#### Records from a data collection
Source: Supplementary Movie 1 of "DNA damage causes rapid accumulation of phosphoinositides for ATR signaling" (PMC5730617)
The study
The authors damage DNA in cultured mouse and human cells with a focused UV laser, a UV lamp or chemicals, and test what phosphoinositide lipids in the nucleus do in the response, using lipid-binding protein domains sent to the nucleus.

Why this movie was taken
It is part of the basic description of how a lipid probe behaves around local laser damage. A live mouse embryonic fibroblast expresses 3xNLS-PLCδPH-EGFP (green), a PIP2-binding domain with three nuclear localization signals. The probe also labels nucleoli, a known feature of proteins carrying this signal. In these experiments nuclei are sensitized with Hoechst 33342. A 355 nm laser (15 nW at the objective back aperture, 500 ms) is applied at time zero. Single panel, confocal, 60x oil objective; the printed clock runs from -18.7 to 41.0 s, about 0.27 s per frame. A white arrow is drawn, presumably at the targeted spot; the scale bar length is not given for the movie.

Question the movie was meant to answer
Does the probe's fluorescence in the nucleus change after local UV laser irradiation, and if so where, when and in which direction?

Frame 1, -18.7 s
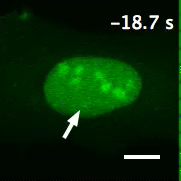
The fibroblast has packed a PIP2 sensor into its nucleus and is still undamaged, 18.7 s before the laser fires. The sensor is the PH domain of PLCδ, which grips the headgroup of PI(4,5)P2 (and, in other work, soluble IP3). Its three localization signals engage importins, which carry it through the nuclear pores, so the nucleus stands out sharply from a cytoplasm holding only a faint residue. A small bright patch at the cell margin is probably probe bound to plasma-membrane PIP2, though one frame cannot show that.

Inside this smooth, oval interphase nucleus, the probe fills the nucleoplasm fairly evenly and concentrates in about seven nucleoli. The nucleolar signal probably reflects the basic localization sequences sticking to RNA-rich nucleoli, so it should not be read as a map of PIP2. The even nucleoplasmic pool probably mixes freely diffusing probe with probe briefly held by nuclear lipid, much of which is thought to lie outside classical membranes.

The 355 nm pulse will excite Hoechst on the DNA and create local lesions, including strand breaks. The arrow marks nucleoplasm near the nuclear edge, away from the prominent nucleoli, where the probe shows no special enrichment or depletion yet. That is the baseline: later gain could mean recruitment, while loss could mean release or simple bleaching.

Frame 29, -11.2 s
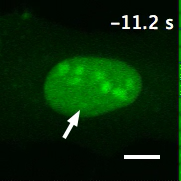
The nucleus holds its probe at a steady state: over these 7.5 s before the laser, the nucleoplasmic pool, the nucleoli and the nuclear outline all stay essentially as they were. At the arrow, probe neither gathers nor thins out.

A steady picture does not mean still molecules. A protein of roughly 50 kDa that diffuses freely would cross much of the nucleus in seconds, so the even signal is probably kept up by constant mixing and by brief binding that balances release. Imaging alone costs the nucleus less than 1% of its signal over this time, so a sudden or local change after the pulse could not easily be blamed on the scanning light. It could still come from bleaching by the pulse itself.

The small patch at the cell margin stays in place but dims by about a tenth, far more than the nucleus. A membrane fold or ruffle that is flattening or slipping out of the focal plane would do this, as would probe leaving it; neither proves PIP2 binding.

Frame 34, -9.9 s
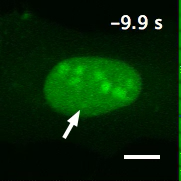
The nucleus is still at its undamaged steady state: over these 1.3 s the probe's nucleoplasmic pool, its nucleoli and the region at the arrow do not change beyond the small flicker of a fast, noisy scan. Nucleoli differ slightly in apparent shape from one moment to the next, but none grows, fuses or moves in a sustained way, as expected for structures that usually rearrange over minutes or longer.

This short stretch is useful mainly as a measure of noise on the timescale at which early damage responses begin. In other work, PARP1 activation and the arrival of the first repair factors at laser-damaged chromatin take about a second to several seconds. Any probe gain or loss after the pulse should therefore count as a response only if it exceeds this flicker and persists over successive scans.

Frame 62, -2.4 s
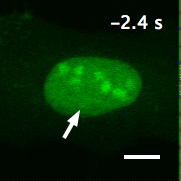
The nucleus reaches the last seconds before the pulse with its probe distribution unchanged. Nucleoplasm, nucleoli and the region at the arrow keep the same relative brightness, and the nucleus neither shifts nor changes outline. Import, leakage, diffusion and brief binding of the PLCδ PH domain therefore still appear to balance. About 16 s of repeated scanning has cost the nucleus only about 1% of its signal and provoked no local change in a Hoechst-sensitized nucleus, so the imaging light alone is probably not setting off a visible response.

The cell margin is more active. The small patch there keeps fading, losing about another fifth since -9.9 s, and is more spread out, with a faint thin projection beside it. The loss is steady over many scans and much larger than in the nucleus, so it is real. Fibroblast ruffles and filopodia remodel within seconds, so a fold flattening or moving out of the focal plane is the likeliest cause. It cannot be read as a change in PIP2, and because it precedes the pulse it is not a response to damage.

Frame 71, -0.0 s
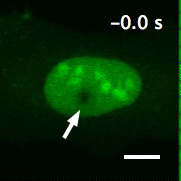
The UV pulse has reached the nucleus. Within the last 0.3 to 0.6 s, probe fluorescence collapses in a small spot of nucleoplasm a little inward of the arrow tip, to about a third of its former level at the centre, with a softer dim rim around it. The dark core is already present one scan earlier, at -0.3 s, and deepens and widens by zero, so the 500 ms exposure probably spans these scans and ends near time zero.

The likeliest cause is direct bleaching of EGFP, which absorbs weakly near 355 nm. The blurred rim fits bleached probe mixing outward with intact probe during the exposure. The imaged section of the nucleus loses about 4% of its total signal, which simple redistribution of probe within the plane would not do. Real release of the PH domain from nuclear PIP2 could contribute, but these scans cannot separate the two. Hoechst-bound DNA there is probably now carrying lesions, although nothing here reports them.

The nuclear outline and the nucleoli hold, so the nucleus has not visibly ruptured or collapsed. If bleaching is the whole story, freely mobile probe should refill the spot within seconds.

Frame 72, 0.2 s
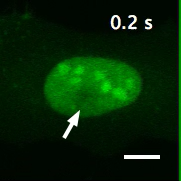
The nucleoplasm is already mixing intact probe back into the irradiated spot. Within about a quarter of a second the core rises from roughly a third to 60% of its former level, leaving a shallower, broader dim zone, while the total signal of the section barely changes. A deficit that softens and spreads without a net gain is what diffusion predicts: bleached molecules move out as fluorescent ones move in. It supports the reading that the pulse mainly bleached mobile probe, and argues that most of the local PLCδ PH domain is free or only briefly bound.

The target remains dimmer than its surroundings, so it shows no net accumulation yet. The first local gain appears elsewhere: a tiny focus between the dim zone and the nuclear edge stands out from its immediate surroundings, where none was visible a scan earlier. It could be chromatin that caught stray UV and is already holding probe. It could also be Hoechst itself, because UV converts some of the dye to a green-emitting form that mimics recruited GFP (PMC6392149, which used far higher laser power). The nucleoli keep their positions and brightness, and the nuclear outline holds.

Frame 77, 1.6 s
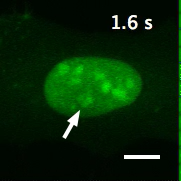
The nucleus now gathers probe signal at the irradiated site: loss has turned into local gain. A faint focus appears within the dim zone by about 0.5 s and strengthens scan by scan. By 1.6 s it is an irregular patch brighter than the undamaged nucleoplasm and, at its best point, approaching the weakest nucleoli. Around it the nucleoplasm is still about 15% dim, because the bleached molecules have spread outward but not yet evened out. The tiny focus nearer the nuclear edge reached its contrast by about 1 s and holds it.

Mixing or dark-state recovery could only restore the old level, so this overshoot points to new binding or retention. Green-emitting photoconverted Hoechst is a known mimic, but it should be made during the exposure, whereas this patch climbs from a dark core afterwards; it is a weaker explanation here than for the tiny focus.

The PH domain may be finding PIP2 newly exposed, concentrated or made at damaged chromatin. However, the basic localization signals could instead stick to poly(ADP-ribose), a charge-driven binding that gathers other basic protein segments at laser damage (PMC4560800). A PH domain unable to bind PIP2, with the same signals, would help separate these. The nucleoli hold their places, arguing against a focus shift.

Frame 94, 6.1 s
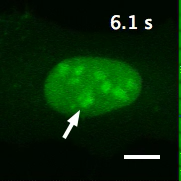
The damaged site keeps capturing probe: between 1.6 and 6.1 s the irregular patch brightens and fills out until its core matches the brighter nucleoli. The core has done nearly all its rising by about 5 s, while the flanks are still filling. This persistence over many scans strengthens the case for real recruitment, since mixing or recovery of bleached EGFP would stop at the original level.

The patch stays in place as it enlarges, so the probe is probably held by sites anchored to damaged chromatin. The rise, with a time constant of two to three seconds, could reflect binding sites still being made or exposed. Supply may also limit it, because the nucleoplasm around the patch is still 5 to 10% dim. Known poly(ADP-ribose) synthesis would fit this pace as well as a local PIP2 change, so timing cannot choose between them.

The nucleoli nearest the site lose about 5% of their signal relative to distant nucleoplasm, and the farthest do not change. Bleached probe has therefore probably swapped into the nearer ones, which means nucleolar probe exchanges within seconds. The tiny focus nearer the nuclear edge persists.

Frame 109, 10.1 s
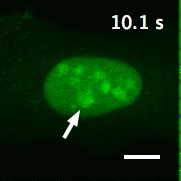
The damaged site is still filling, but now at its flanks: from 6.1 to 10.1 s the core stays about as bright as the stronger nucleoli while the rest of the patch keeps brightening, so the site as a whole gains more probe. The steady core probably reflects capture balanced by release, because the nucleoplasmic pool mixes quickly, but only bleaching the patch again would show whether its molecules still exchange.

The patch does not drift, but it broadens. Part of this is bleached probe clearing from the surroundings, which return to nearly their original level over these seconds. Broadening remains after allowing for that, so binding sites at the edge probably fill or form later than those at the centre. Relaxing chromatin or poly(ADP-ribose) spreading from the lesions could do it, as could a local PIP2 change.

The nucleoli near the site recover part of the signal they lost, as expected if bleached probe is swapping back out of them. They are therefore not giving up probe to the site in any lasting way.

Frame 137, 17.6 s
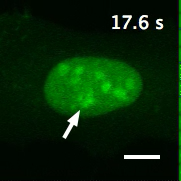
The damaged site has reached its plateau. The patch gains a little more until about 12 to 13 s, mostly at its flanks, and then holds; at 17.6 s it stands almost 50% above the distant nucleoplasm, against about 44% at 10.1 s. It looks more lobed in this scan, but single scans vary that much, and its average level has not fallen. Capture and release therefore appear balanced, with no net loss of binding sites so far.

The lobes are probably a property of the chromatin beneath, since a protein diffusing freely within the patch would smooth them out. Mouse nuclei carry dense, Hoechst-rich chromocenters, which might take more of the UV damage than the chromatin between them.

The nucleoli serve as a built-in control: they stay in place and keep a steady ratio to the nucleoplasm, so the focal plane has not shifted. The nucleoplasm around the patch has returned to its original level relative to the rest of the nucleus, so the bleached probe is now well mixed. Whatever still holds the patch above it is retention and not the aftermath of bleaching.

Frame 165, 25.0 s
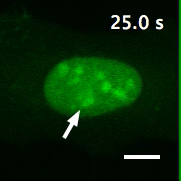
The damaged site now begins to let go of its probe. The plateau lasts until about 20 to 21 s; then the patch declines steadily, and by 25.0 s it has given back roughly an eighth of its gain over the nucleoplasm. The nucleoli keep their ratio to the nucleoplasm over the same scans, so general bleaching or a focus shift does not explain a loss centred on the patch.

The gain took only seconds, whereas this loss starts late and runs slowly. Given fast mixing, its pace probably follows the shrinking of the binding sites and not diffusion away. PARG trimming poly(ADP-ribose), or a local PIP2 pool being used or dispersing, would both fit.

The core loses most while the flanks hold better, so the patch flattens into a softer form with a lobe reaching toward the nuclear interior. That lobe was already part of the patch as it filled, so it is not a new haze. The flattening could mean that damaged chromatin is relaxing and carrying sites outward, or simply that the most heavily damaged centre empties first; brightness alone cannot separate these.

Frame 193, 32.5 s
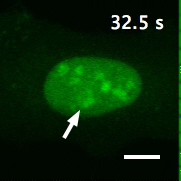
The damaged site keeps losing probe slowly: from 25.0 to 32.5 s its level falls from about 43% to 39% above the distant nucleoplasm. The change is small beside the flicker of single scans, but it runs in one direction over the whole interval while the nucleoli hold their ratio. The patch nevertheless keeps about four fifths of its peak gain and ends as a lobed core that is weaker than the brightest nucleoli and stronger than the faintest.

If bound probe still exchanges quickly, this means that most binding sites outlast the initial burst, whether they are local PIP2 or poly(ADP-ribose) not yet trimmed. The core again loses more than the flanks, so the patch keeps flattening without growing clearly wider. Sites lost first from the centre would explain that as well as sites carried outward on relaxing chromatin.

The nucleoli and nuclear outline hold, so the nucleus shows no wider disturbance.

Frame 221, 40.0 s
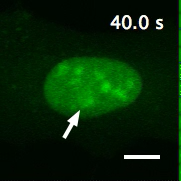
The damaged site still holds a clear surplus of probe 40 s after the pulse, and its loss is slowing. Over these last 7.5 s the patch falls only from about 39% to 38% above the distant nucleoplasm, less than half the pace of the previous interval. The lobed core stays in place, below the brightest nucleoli.

The response therefore has three phases: capture within seconds, a plateau of several seconds, then a slow and slackening loss that has so far returned only about a quarter of the gain. The remnant probably marks binding sites still attached to irradiated chromatin, with loose probe exchanging around them. Had the sites all vanished, fast mixing should have evened out the patch. Photoconverted Hoechst fixed on the DNA could add a constant share to what remains.

For the PLCδ PH domain, the net local effect over this recording is thus gain and not loss, after a brief dip best explained by bleaching. Whether it reports PIP2 or basic signals held by poly(ADP-ribose) remains open; a PARP inhibitor or a PH domain unable to bind PIP2 would test this, and Hoechst-stained cells without the probe would test the dye.

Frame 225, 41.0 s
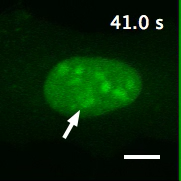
The nucleus ends the recording with its damage response unresolved: over this last second the irradiated site does not measurably change, and it keeps about three quarters of the probe it gained, as a lobed patch weaker than the brightest nucleoli. The nucleoli flicker from scan to scan but neither move nor give up probe, and the tiny focus nearer the nuclear edge is still there.

In this one cell, the site loses probe signal during the pulse, gains it within seconds, holds it to about 20 s and then gives back only part. The 41 s recording cannot show whether the remnant later disappears. PARG trimming of poly(ADP-ribose) and chromatin repair often run over minutes in other work, so binding sites could well remain now and fade later. The sustained local gain is best explained by retention at damaged chromatin, but this movie does not identify what holds the probe there.

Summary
This fibroblast nucleus holds a mobile PIP2 probe that mixes through the nucleoplasm and concentrates in nucleoli, probably through its basic localization signals. From -18.7 to -2.4 s import, mixing and brief binding appear balanced, with only about 1% loss of nuclear signal and no focus at the target. The pulse, visible from -0.3 s, cuts fluorescence in a small spot to about a third, most likely by bleaching EGFP. By 0.2 s the deficit is shallower and broader with no net gain, as diffusion predicts; a dim ring then takes about 10 s to even out. A focus appears at the target by about 0.5 s and exceeds the surrounding nucleoplasm by 1.6 s. Its core is full by about 5 s, while its flanks fill until about 12 s. The patch then holds to about 20 s at nearly 50% above distant nucleoplasm, and afterwards loses about a quarter of its gain by 41.0 s. Because loose probe mixes within seconds, the patch probably persists through binding sites anchored at irradiated chromatin. The nucleoli and nuclear outline stay in place, arguing against a focus shift or nuclear collapse.

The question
Yes: probe fluorescence changes at the irradiated spot, just inward of the arrow tip. It falls at -0.3 to 0.0 s, is recovering at 0.2 s, rises above the nucleoplasm by 1.6 s, is strong at 6.1 and 10.1 s, peaks at about 12 to 20 s and is still clearly raised at 25.0 and 41.0 s. Comparing -2.4 with 17.6 s shows the gain most plainly. Elsewhere, distant nucleoplasm loses about 5% in the first 12 s, faster than before the pulse. That fits bleached probe mixing in and some probe being drawn into the patch. Nucleoli near the site dim by about 5% and mostly recover. The movie answers where, when and in which direction for this one cell. It does not show that PIP2 causes the gain. Localization signals binding poly(ADP-ribose) could do the same. Hoechst converted by UV to a green-emitting form is a known mimic (PMC6392149, at much higher laser power), though a rise over seconds from a dark core fits it poorly. No control probe or dye-only cell is shown.

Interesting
A small second focus appears between the target and the nuclear edge at 0.2 s, before the main patch. It reaches its contrast by about 1 s and keeps it to 41.0 s. I am confident it is real and absent before the pulse, less so of what it is. Its quick, flat course differs from the main patch, so it may be photoconverted Hoechst in a chromocenter that caught stray UV, or a small damaged site that filled quickly. Irradiating Hoechst-stained cells without the probe, and imaging a strand-break marker, would test this.

The patch broadens as it fills and flattens as it fades, because the centre fills first and also loses most. I am confident of this after allowing for the bleached surroundings, not of its cause. Sites may spread as chromatin relaxes, or the most damaged centre may simply lead. Photoactivated histone H2B, with and without PARP inhibition, would show whether the chromatin moves.

The patch fills in seconds, holds and then empties slowly and incompletely. I am confident of this asymmetry. Binding sites may form quickly and disappear slowly. Bleaching the patch at 10 and 40 s would measure exchange; PARG inhibition and a PH domain unable to bind PIP2 would help identify the sites.

#### REQUIREMENT
Across the entries, state how many lines contain "recovery", giving the number only.

#### RESPONSE TO THIS EXERCISE
2